It may seem strange that Luke assigns the beginning of the Baptist’s ministry to the high priesthood not only of Caiaphas but “of Annas and Caiaphas.” Annas, after all, was deposed from that office in A.D. 15, long before John’s ministry began, whether according to theory (a) [the traditional view] or (b) [the popular view]. That Luke assigns the beginning of John’s ministry to the high priesthood of Caiaphas (A.D. 18–36) we can understand, but why to that of Annas?

Nevertheless, Luke is correct. He is thinking of the actual situation, not the merely formal one. The actual situation was that both Annas and Caiaphas were “in the drivers’s seat” during the entire period of John’s ministry and during the entire length of Christ’s ministry; Annas as well—perhaps even more than—Caiaphas [page 197, emphasis added].
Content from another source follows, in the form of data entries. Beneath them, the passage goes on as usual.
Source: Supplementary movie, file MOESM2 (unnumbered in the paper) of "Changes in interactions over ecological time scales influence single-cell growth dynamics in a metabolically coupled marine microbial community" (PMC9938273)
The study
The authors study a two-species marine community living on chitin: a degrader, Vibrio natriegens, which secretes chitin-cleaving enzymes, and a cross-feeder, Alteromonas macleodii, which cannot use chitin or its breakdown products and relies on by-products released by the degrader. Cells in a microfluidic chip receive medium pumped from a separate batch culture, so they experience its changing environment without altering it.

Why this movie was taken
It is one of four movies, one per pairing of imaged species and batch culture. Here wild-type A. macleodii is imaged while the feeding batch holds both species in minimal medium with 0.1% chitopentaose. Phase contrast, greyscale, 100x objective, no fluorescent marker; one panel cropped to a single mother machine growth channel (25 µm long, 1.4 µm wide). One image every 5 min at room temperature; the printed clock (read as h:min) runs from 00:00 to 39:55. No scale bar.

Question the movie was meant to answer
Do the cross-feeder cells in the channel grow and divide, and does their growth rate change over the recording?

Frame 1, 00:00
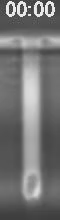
A single Alteromonas macleodii cell sits at the closed end of the growth channel, with the rest of the channel empty, so any later filling should trace mainly to this founder unless other cells enter. Phase contrast shows its dense cytoplasm as a small dark oval about 3 µm long, with no visible constriction. That fits a short, undivided cell, but one frame cannot say whether it is growing, lagging or dormant. Lengths here take the channel as 25 µm long; on that scale it would be almost 3 µm wide instead of 1.4 µm and the cell about 1.4 µm wide, against the 1 × 2–3 µm reported for the species (PMC11325263). Absolute lengths may therefore be overstated, by up to twofold, while growth ratios and doubling times hold.

The opposite end opens onto the flow channel, from which solutes diffuse in to the cell. If the cell grows, its descendants should be pushed toward the opening and eventually washed away, so elongation and division can be followed directly.

The carbon supply is set elsewhere. In the feeding batch, V. natriegens can cleave and consume chitopentaose, while A. macleodii can use neither it nor its breakdown products. This cell therefore depends on by-products the degrader releases (probably small organic acids such as acetate), and it competes for them with the A. macleodii in the batch. The test is whether it starts growing only after those by-products accumulate, and whether growth slows once they are depleted. At time zero the degrader has probably released little, so a lag would be expected.

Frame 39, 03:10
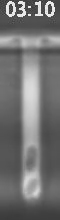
The founder is growing, and it has completed its first visible division, so A. macleodii is not waiting out a long lag as I predicted, although it starts slowly. It becomes roughly 1.6–1.7 times longer by 02:40, when it narrows near its middle; its length implies a doubling time near 4 h at first and about 3 h later in the cycle. By 03:10 two cells lie apart at different angles, with about twice the founder's starting length between them, showing that septation and separation are finished. The daughter nearer the opening is the longer one.

The cell must be drawing on some carbon and energy source early. V. natriegens may already be releasing by-products in the batch, but carry-over nutrients or internal reserves could also support this first cycle; the slow start could reflect by-products building up or the cell's own recovery, and the images cannot separate them.

The founder leaves the closed end and returns several times, at 00:10, 00:35, 01:05 and again from 01:40 to 02:00. That is movement, not growth: it fits loosely in the channel, and either fluid motion or flagellar swimming could shift it. Cell length is therefore the better measure of growth here.

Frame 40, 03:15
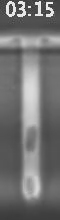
The two sisters have come fully apart, confirming that they are independent cells. The outer daughter has moved about 3 µm toward the opening in 5 minutes with no measurable change in length, leaving a cell-free gap of roughly 4 µm. Growth cannot explain this, because the sisters no longer touch and neither lengthened enough to push the other. Brownian drift alone could carry a detached cell this far in a few minutes; flagellar swimming or slight fluid motion is also possible, and frames 5 minutes apart cannot separate them.

The inner daughter stays at the closed end but has turned to lie along the channel, so the lengths compare better: about 3 µm against just over 4 µm for its sister. Division may have been somewhat unequal, though the bright halo around the inner cell could make it look shorter.

My expectation that growth would push descendants out applies only once the channel is packed. Until then, loose cells could drift out, so cell number may underestimate growth.

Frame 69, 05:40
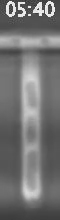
The lineage is well into its second cell cycle: the outer daughter has divided and the inner one is nearing division size. The outer cell lengthens from about 4 to 6 µm and narrows at its middle by 04:50. At 05:00 two nearly equal cells of just under 4 µm suddenly lie about 3 µm apart, roughly two hours after their mother was born. The gap again reflects loose movement rather than pushing.

The inner daughter grows from under 3 to about 6.5 µm without a clear constriction. It started shorter, which supports the unequal first division, and probably needs longer to reach a similar division length.

Total cell length rises from about 7 to 14.5 µm in 2 h 25 min, a doubling time of just over two hours. That is clearly faster than the founder, which needed about three hours for its first doubling, so growth has sped up, as expected if usable by-products are accumulating, though recovery from an earlier poor state would look the same. Roughly fourfold growth since the start makes internal reserves an inadequate explanation, so the cells must be importing carbon, plausibly *V. natriegens* by-products, though carry-over in the medium remains possible.

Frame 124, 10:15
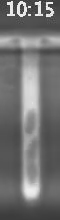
The lineage keeps growing and dividing while it steadily loses cells through the opening, so three or four remain for most of this time. The innermost cell divides by 06:00, giving four. From then to 10:15 five more divisions are completed, but seven cells disappear, always the outermost one: by 06:20, 07:15, 08:00, 08:15, 09:40, 10:05 and 10:15. In four of these cases the cell is seen in the mouth five minutes earlier, so export is directly supported and needs no lysis. By 10:15 only two bodies are left, the outer half is empty, and total cell length has fallen from about 15 to 11.5 µm. That drop reflects export, not starvation or shrinkage.

The innermost cell, born at 08:00, lengthens from about 3.3 to over 7 µm by 10:15, a doubling time near two hours, and now shows a constriction. Growth rate therefore shows no clear change, and a usable carbon supply evidently persists, plausibly *V. natriegens* by-products. Gaps between cells, and an outer cell that jumps several micrometres outward at 08:45, suggest that drift or swimming helps remove them alongside pushing, as anticipated.

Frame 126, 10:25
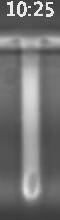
The long inner cell finishes dividing, and then the channel abruptly loses most of its lineage. The possible constriction at 10:15 was a real septum: by 10:20 the roughly 7 µm cell has become two cells of about 3 and 4 µm, so summed length is conserved. All three cells have also shifted toward the opening, leaving about 5 µm empty behind the innermost one, which growth cannot explain.

Five minutes later only one cell of about 3.5 µm remains, at the closed end. It is most likely the innermost daughter moved back inward, because cells can hardly pass each other here, though entry of an outside cell cannot be excluded. Its two neighbours have probably left through the mouth; lysis is less likely, as no remnants are visible. Opposite movements favour flagellar swimming over a single bulk flow, although diffusion could contribute.

Total cell length therefore drops from about 11.5 to 3.5 µm through loss, and says nothing about a slowdown in growth. The lineage effectively restarts from one newborn-sized cell.

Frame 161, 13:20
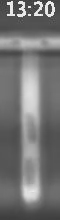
The surviving cell regrows the lineage without a pause, giving the cleanest growth measurement so far because nothing visibly leaves or enters. It lengthens steadily, about 1.7-fold by 12:20, a doubling time near two and a half hours. By 12:45 it has divided into two daughters of similar size, just over 4 µm each. Both keep growing, and by 13:20 total cell length is about 9.5 µm, nearly three times that of the cell left at 10:25.

This rate is close to the earlier cycles, at most slightly slower, so the heavy losses around 10:20 did not reflect failing physiology. Continued growth over 13 hours means the cells are still importing usable carbon, probably by-products of *V. natriegens*. One possible reason for the near-constancy is that uptake is near saturation, so changes in substrate concentration would barely alter the rate; the movie cannot test this.

The sisters lie about 2.5 µm apart, and the inner one has moved off the closed end, so drift or swimming, not pushing alone, still spaces them.

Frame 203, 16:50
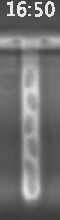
The lineage divides through two rounds, but growth now shows its first signs of slowing. Both sisters lengthen to about 6 µm by 13:55 and divide by 14:25, giving four cells, with total cell length still doubling in about two hours. The outermost daughter is gone at 14:35, five minutes after lying several micrometres inside the mouth, with a gap behind it and its neighbours still in place; no remnant is left, so it most likely drifted or swam out. Ten minutes later the others shift apart as well.

The three remaining cells keep the fast rate until about 15:25. From about 15:35 to 16:40 they lengthen with a doubling time of only 4–5 h. By 16:50 the outer two have split into four daughters of only 3–3.5 µm, while the innermost, about 5.5 µm, is still undivided about 2 h 25 min after birth. Because summed length includes every descendant, losses cannot explain this slowing, though blur makes the rate approximate.

The shorter daughters fit slower growth, since bacteria such as *E. coli* are smaller in poor media (PMC11137094). By-products may be running down as the batch community consumes them; oxygen or pH changes are alternatives. Later cycles must confirm this.

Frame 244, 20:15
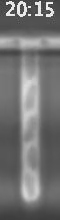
The slowing is confirmed: *A. macleodii* is still growing, but far more slowly than before. The innermost cell completes its overdue division by 17:25, leaving six cells of only 3–3.5 µm. No further division is visible over the next 2 h 50 min, longer than a full earlier cycle. By 18:30 the outermost cell sits in the mouth; by 19:05 it has left. The other five lengthen from about 15 to 18–19 µm, implying a doubling time of roughly 8–10 h, though blur and tilt limit precision.

The order of events fits cells completing divisions already under way while biomass growth falters, leaving small daughters that need much longer to reach division size. Depletion of *V. natriegens* by-products in the batch is the likely cause; oxygen, pH or waste could contribute. Crowding is less likely, since small molecules diffuse along 25 µm within seconds.

The inner cells keep their order and shift gradually outward, so growth probably now contributes to pushing, as first expected.

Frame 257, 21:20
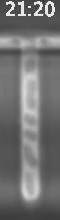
The lineage resumes dividing, at a smaller size and without growing any faster. The middle cell of the five, about 5 µm long, constricts by 20:50 and is two cells by 20:55–21:00, roughly four hours after its birth, twice the earlier cycle. It was born at a little over 3 µm, so it has grown only about 1.6-fold before dividing. Its daughters are so short, near 2–2.5 µm, that by 21:05 they lie almost across the channel.

The outermost cell probably divides too: its long body at the mouth is replaced by a short oval by 21:05–21:10, with the outer daughter apparently lost or leaving. Partial displacement out of the mouth is a weaker alternative. The inner two cells barely lengthen, while the cell next to the outermost grows slightly to about 5 µm.

Division at about 5 µm instead of 6–7 µm, before the cell has doubled, means septation here runs somewhat ahead of biomass. Such reductive division is known in other bacteria as nutrients run out, and fits declining *V. natriegens* by-products, though the movie cannot identify the limiting factor.

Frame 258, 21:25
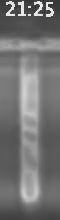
The lineage does not visibly change over these five minutes: all six cells keep their order and roughly their positions, with no new division or loss. This says little about growth rate, because a doubling time of 8–10 h would lengthen a 4 µm cell by only about 0.03 µm here, far below what can be resolved.

The two newest daughters still lie steeply tilted across the channel, and the short outermost cell remains at the mouth. Neighbours on both sides probably hold the daughters in place, unlike the free sisters at 03:15, which drifted about 3 µm in the same time.

The long cell beside the outermost one looks much paler. Lysis would also lower its phase contrast, but the channel edges and mouth change appearance too, so a focus shift is the likelier cause; whether its dark body returns in later frames will settle this.

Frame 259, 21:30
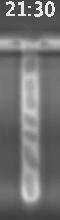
The lineage again shows no resolvable growth, division or loss. All six *A. macleodii* cells keep their order and positions, and the two short daughters remain tilted across the channel. Five minutes is still too short to measure lengthening at the current slow rate.

The frame does help settle the fate of the pale cell beside the outermost one. Its body, about 5 µm long, is visible again as the channel mouth and walls sharpen, so the fading was mostly a focus change. A lysed cell would not regain its dense cytoplasm, so the lineage is slowing without visible death.

That cell now looks faintly lighter near its middle, possibly an early septum. If it divides at about 5 µm, well below the earlier 6–7 µm, it would be another case of division at reduced size, probably as *V. natriegens* by-products decline. The contrast is too weak to call this a division until two separate cells appear.

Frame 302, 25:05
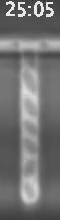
The *A. macleodii* lineage keeps growing slowly and dividing, now at a small size. The previously pale cell's faint lighter middle was a real septum, because two short cells occupy its place by 22:05. Positions barely change until 23:25, but growth has not stopped: the innermost cell lengthens steadily from about 4 to 5 µm, a doubling time of roughly 7–8 h.

It and its neighbour then constrict, and by 23:40–23:45 both have divided, leaving a stack of very short cells, several lying across the channel. The innermost cell took about six and a half hours, roughly three times the early cycle, yet it nearly doubled from its birth length of about 2.8 µm. Its division is therefore not reductive: growth and septation are again roughly in step, at a smaller size, as expected if *V. natriegens* by-products are scarce, though the limiting factor remains unidentified.

The cell long held in the mouth leaves at 23:30 and the next one follows at 24:40, while the stack moves outward in steps. With these two losses and two divisions, seven cells remain at 25:05. Several then turn along the channel and spread outward, so rotation and loose movement contribute to the push as well as growth. Intact dark bodies give no sign of lysis.

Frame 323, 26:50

Implications of the 15th Year of Tiberius

You may wonder, why am I belaboring this point? For this reason: The date Tiberius officially became Emperor shortly after the death of Augustus was September 18, AD 14. Counting inclusively, per the Roman norm, 15 years from this date yields the start of the Baptist’s ministry in AD 28. An AD 30 Crucifixion is too early to fit this. AD 33, on the other hand, appears to fit just fine—once appropriate, if somewhat conjectural, padding is added to stretch out the baptism > crucifixion timeline to 3-1/2 years (many scholars feel there should be a fourth Passover somewhere in there to accommodate everything that happens, though none of the Gospels mentions one). Furthermore, since this approach also places the Passover on a Friday, many scholars stop their analysis of the crucifixion date right there.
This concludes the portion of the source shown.